文中三年(1374 応安七年)頃、能楽大成者として知られる世阿弥(ぜあみ)がまだ藤若丸と称していた十二歳の時、父の観世清次と共に、大和の猿楽結崎座を率いて新熊野社で勧進興行を行いましたが、これは世に「今熊野勧進猿楽」と呼ばれ、見物していた将軍義満が、その芸に感激して二人を同朋衆に加え、父子をそれぞれ観阿弥、世阿弥と名乗らせたといわれます。
そして、世阿弥はこの義満の援助の下、父の志を継いで、能楽の芸術性を高めるため研究努力して、今日の能楽に大成させることになります。
この関係から、新熊野神社の境内こそ、世阿弥と将軍義満との機縁の地、能楽大成のきっかけとなった場所だったとして、神社の境内には、「能楽大成、機縁の地」を記念する石碑や掲示板が設けられています。しかし、その後の新熊野社は、応仁の乱以降の戦火に度々見舞われて荒廃し、廃絶同様の状態となってしまいました。

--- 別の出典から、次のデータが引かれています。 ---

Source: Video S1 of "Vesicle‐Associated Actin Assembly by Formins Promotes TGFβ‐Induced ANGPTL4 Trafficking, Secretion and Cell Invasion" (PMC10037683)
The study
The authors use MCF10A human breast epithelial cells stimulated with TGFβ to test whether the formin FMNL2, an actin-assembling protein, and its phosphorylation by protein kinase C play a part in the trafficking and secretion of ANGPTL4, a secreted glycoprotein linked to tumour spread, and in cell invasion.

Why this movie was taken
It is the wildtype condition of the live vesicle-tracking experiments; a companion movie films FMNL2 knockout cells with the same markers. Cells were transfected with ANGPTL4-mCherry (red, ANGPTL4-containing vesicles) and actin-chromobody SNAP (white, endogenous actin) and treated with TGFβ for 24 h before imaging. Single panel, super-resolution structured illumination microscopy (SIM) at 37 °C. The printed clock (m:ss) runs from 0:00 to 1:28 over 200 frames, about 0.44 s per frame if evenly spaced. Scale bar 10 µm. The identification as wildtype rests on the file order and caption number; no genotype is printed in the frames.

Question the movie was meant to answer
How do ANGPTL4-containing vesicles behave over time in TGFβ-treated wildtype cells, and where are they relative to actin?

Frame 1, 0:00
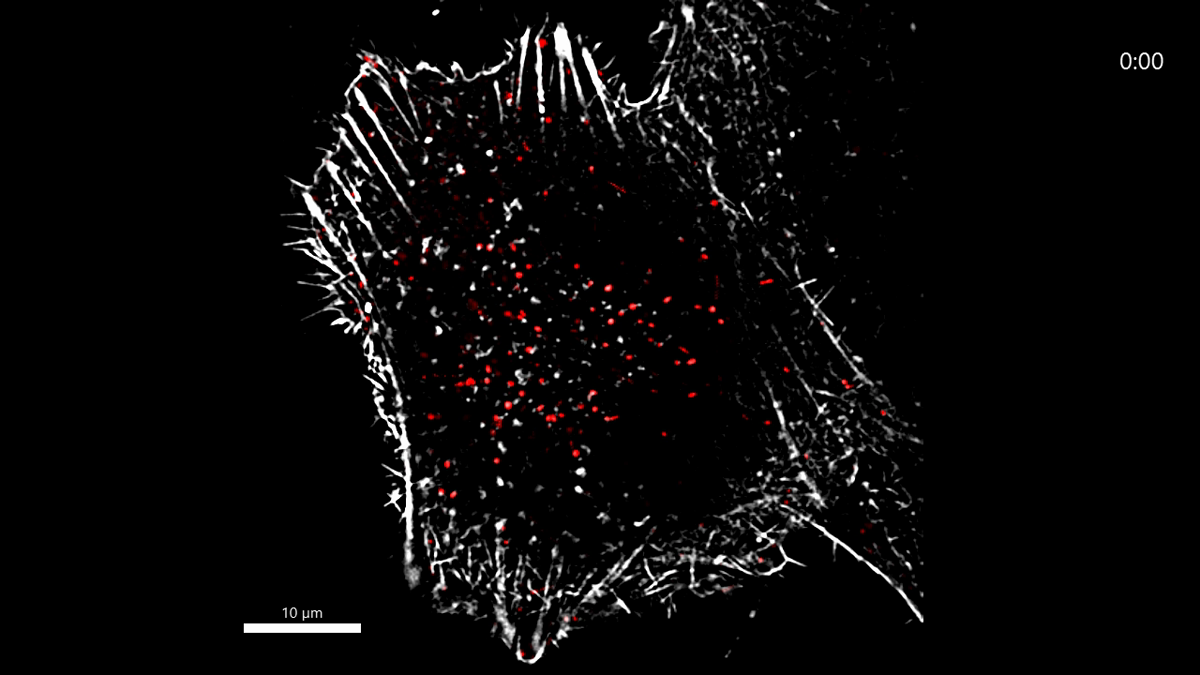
The movie follows a secretory pathway at work in a TGFβ-treated breast epithelial cell. ANGPTL4 is a secreted glycoprotein, so it should be made in the ER, pass through the Golgi and leave in carriers that fuse with the plasma membrane. In other cells, such carriers usually make long runs on microtubules, while actin tethers them, gives short-range propulsion or gates their access to the cortex. FMNL2 could act in those actin steps by building unbranched filaments; elsewhere, loss of FMNL2 and FMNL3 impairs Golgi-to-surface transport (PMC5575334). This wildtype cell sets the baseline for the knockout.

At the start, the cell already holds well over a hundred ANGPTL4-mCherry carriers, so cargo is abundant and packaged. They are densest in the central cytoplasm, while others reach the edges, some lying among the peripheral actin bundles. A few look elongated, either as tubules or because they moved during the SIM exposure.

The actin chromobody shows thick bundles running inward from the free edge, with concave margins between them that suggest tension on anchored points, probably adhesions. Fine filopodia-like spikes, a lateral cable and a basket-like mesh line other borders. The interior holds mainly actin puncta, and these are not scattered independently of the cargo: about three in ten central carriers carry actin signal on them, against roughly one in twenty expected by chance, and others have a punctum against one side. That would suit actin assembled at or tethering the carrier, but one frame cannot separate these, nor show direction of travel or secretion.

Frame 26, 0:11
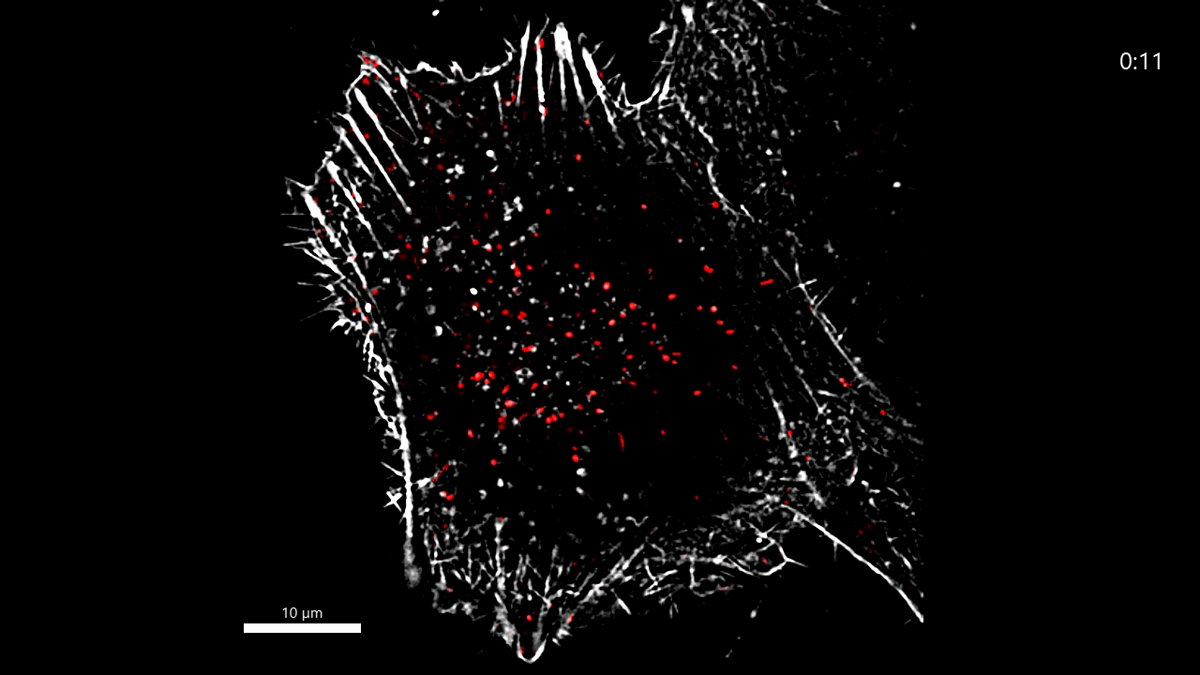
Over these 11 s the carriers behave as a mixed population: most are held in place, shifting only about a quarter of a micrometre, while a few switch to travel. A thin ANGPTL4 streak near the upper interior condenses within about 3 s into one compact carrier roughly 2 µm farther along the same line, so it is a fast run ending in a stop, probably on an unlabelled microtubule. Another carrier sits against a bright actin punctum, leaves it at about 0:02 and moves some 1.3 µm while the punctum stays behind. That looks more like release from a tether than propulsion by actin. At the cloud's lower margin, a third carrier departs after about 0:06 and draws out into a streak below the cloud as it advances about 2 µm.

One elongated carrier by the cable on the far side keeps its shape and place throughout, so its length is real rather than motion blur: a tubule or joined vesicles.

More ANGPTL4 gathers among the bundle ends at the corner of the spiny edge, consistent with delivery there. The peripheral bundles hold while one interior actin patch among the carriers begins to open; no carrier visibly drives an actin tail, and no fusion can be identified.

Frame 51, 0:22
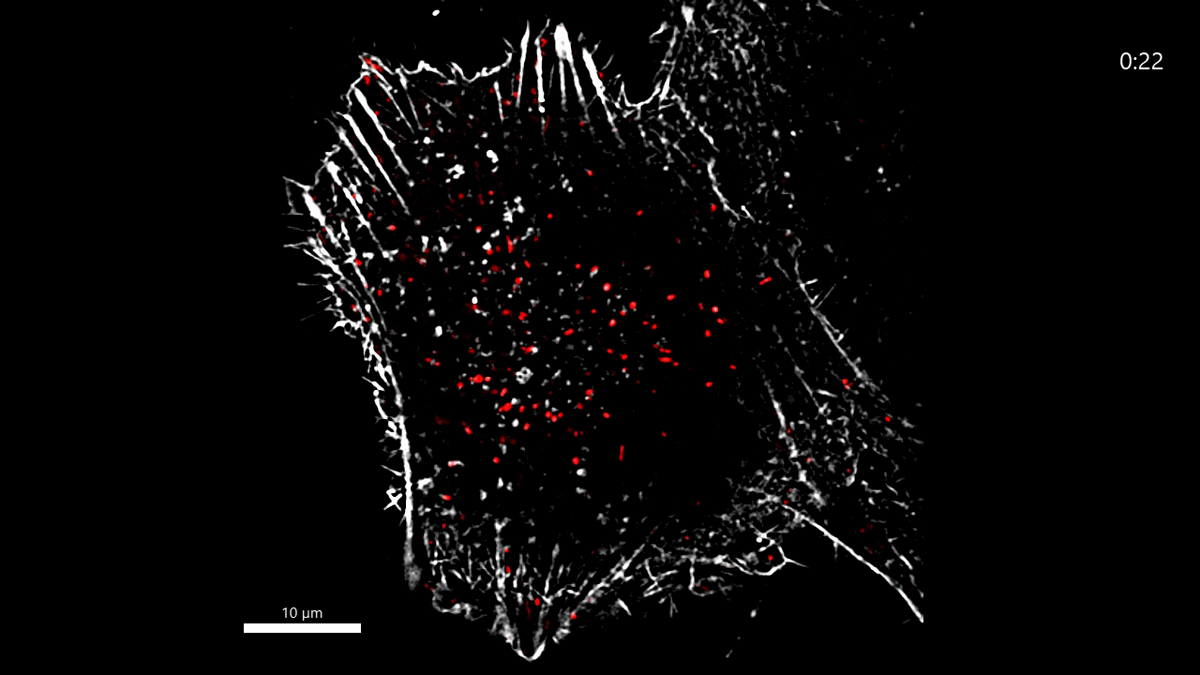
The carriers alternate between pauses and short moves. One above the central cloud shows this best: its ANGPTL4 signal blurs at about 0:13, it has shifted by 0:15, then it creeps for the rest of the interval, covering under 2 µm in all. Such a burst could be a brief motor-driven run ending in a tether, but microtubules and motors are unlabelled. Many carriers on the nearby side of the cloud hardly move, so the cargo pool redistributes little.

The elongated carrier below the cloud persists throughout, straightening and shifting about 1 µm. Because it keeps its length after its run has ended, it is probably a real tubule. In the lower tip, ANGPTL4 held at the apex until about 0:18 is gone by 0:20 while signal rises farther inside. Cargo probably withdrew from the membrane there instead of being delivered, though fusion or focus change could add to the loss.

Peripheral bundles hold steady, but interior actin is less static: some clusters change shape, and a ring about 1.5 µm wide becomes clearer among the carriers. It could surround an unlabelled organelle; ANGPTL4 does not fill it.

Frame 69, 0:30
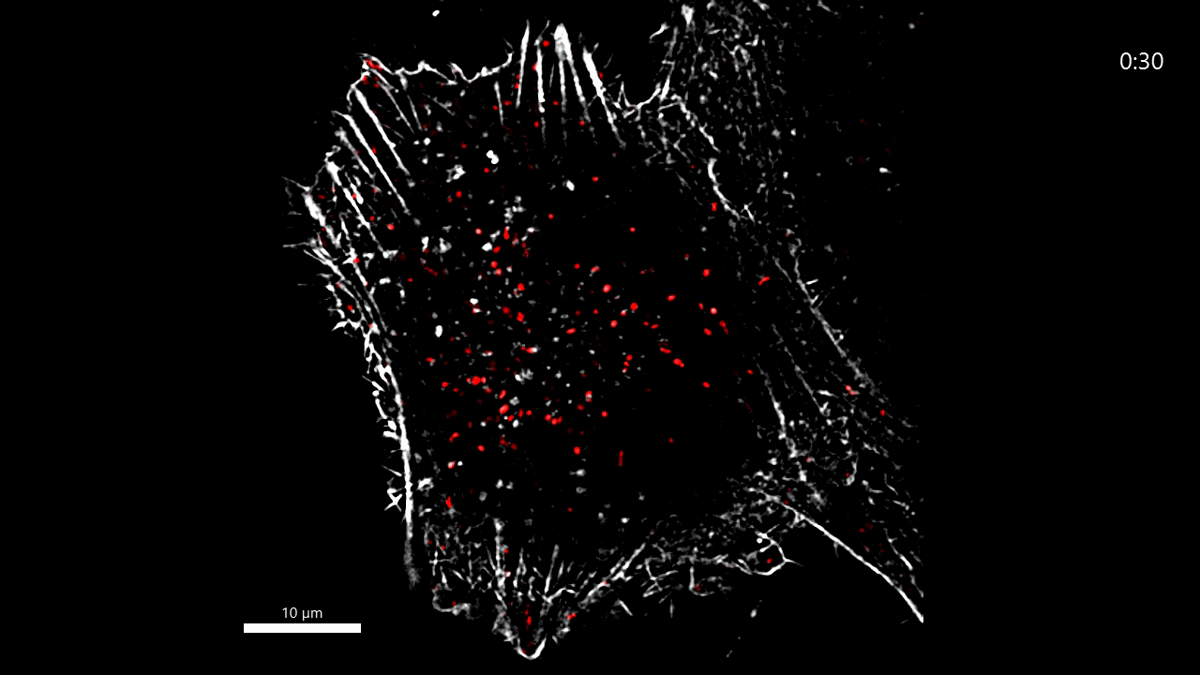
One ANGPTL4 carrier now shows a clear switch from holding to travelling. Below the cloud, it stays put until about 0:26, then moves steadily toward the cell's spiny lateral edge, covering roughly 1.5 µm in 4 s. About 0.4 µm/s fits a slow or interrupted microtubule run or myosin-driven movement; no actin tail accompanies it. Faint ANGPTL4 streaks up to about 2 µm long also come and go inside the cloud, consistent with faster runs, while most bright carriers remain nearly in place. The cell thus seems to release carriers one at a time, with little net shift of the pool.

The elongated carrier below the cloud persists, whereas the one beside the opposite cable briefly looks forked, suggesting a flexing tubule or two touching carriers.

The actin ring loses its outline after about 0:25 as the peripheral bundles persist, so this interior actin is short-lived, probably through turnover, although focus drift could contribute. Fusion remains unidentifiable.

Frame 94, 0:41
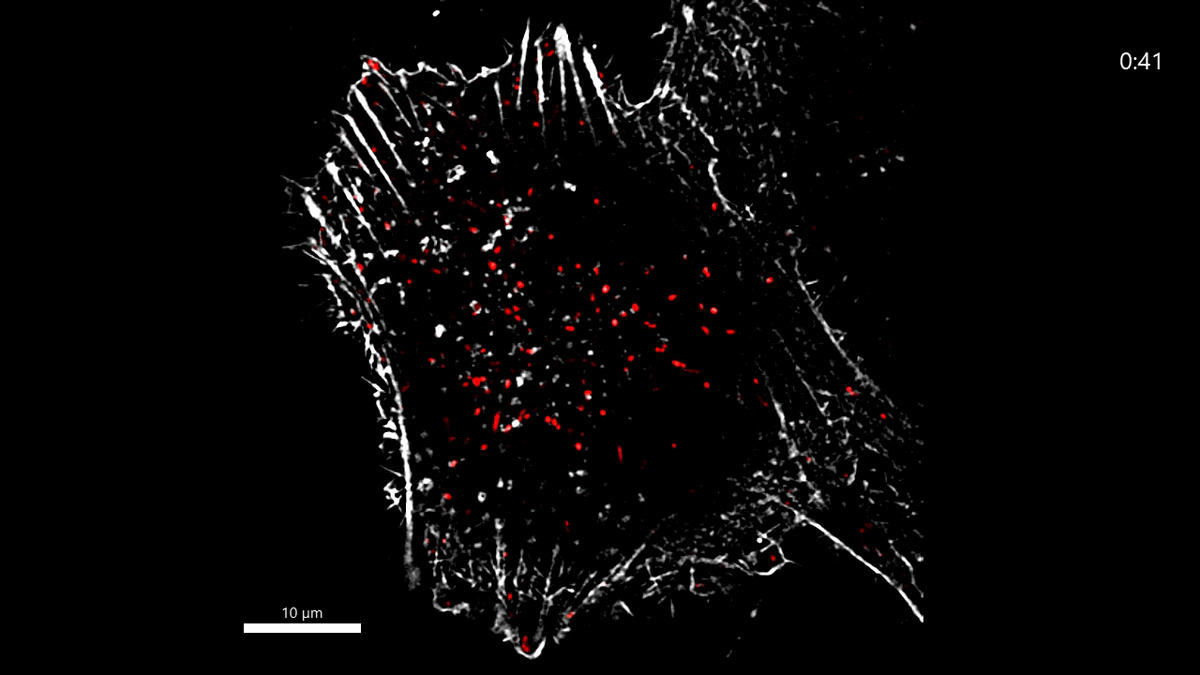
The cell is also moving ANGPTL4 carriers inward, so traffic is two-way and not simply outward delivery. Above the central cloud, one carrier travels nearly 2 µm toward it by about 0:34, then holds. The creeping carrier followed earlier, nearer the upper bundles, moves a similar distance inward over the whole interval (about 0.2 µm/s). The neighbouring actin cluster barely moves, so stage drift or bulk actin flow is unlikely to be carrying it. A third leaves its resting place after about 0:34 and heads for the cloud. These speeds fit interrupted motor transport, perhaps reversals or recycling, but the tracks are unlabelled. At the cloud's lower side, an ANGPTL4 streak of about 2.5 µm at 0:35 is soon gone, consistent with a fast run.

The forked carrier beside the opposite cable becomes compact, as a retracting tubule or separating carriers would. Signal also builds at the apex of the lower tip, which had been almost empty earlier, so cargo probably advances there again. Peripheral bundles persist, while interior actin above the cloud bends into an open crescent rather than a closed ring, with ANGPTL4 lying beside it and not within it.

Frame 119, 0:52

ようやく、江戸時代の初期、後水尾天皇の中宮・東福門院が社殿を再興し、霊元天皇の寛文十三年(1663)に聖護院宮道寛親王(後水尾上皇皇子)が現在の本殿を造営しました。
本殿は、桁行三間、梁行一間、屋根は入母屋造・妻入で、正面に向拝一間を付け、内部は、奥行三間の内、手前正面一間の外陣とその奥二間の内陣に分かれています。構造形式や平面構成共に、熊野本宮証誠殿(しょうじょうでん)と同じで、全国的にも京都においても他に類例が少なく、更に熊野本宮証誠殿よりも古いことからも熊野造の古制をよく伝える貴重な遺構として京都市指定の重要文化財に指定されています。また、本殿の周囲には、前述したように、小さな上社(うえのやしろ 結びの社・速玉の社)、中社(なかのやしろ 中四社)、若宮社、下四社があります。
尚、境内北側の森は、立ち入り禁止の神域となっているため、境内自体は東大路通沿いから感じられるより、意外と狭いといった印象です。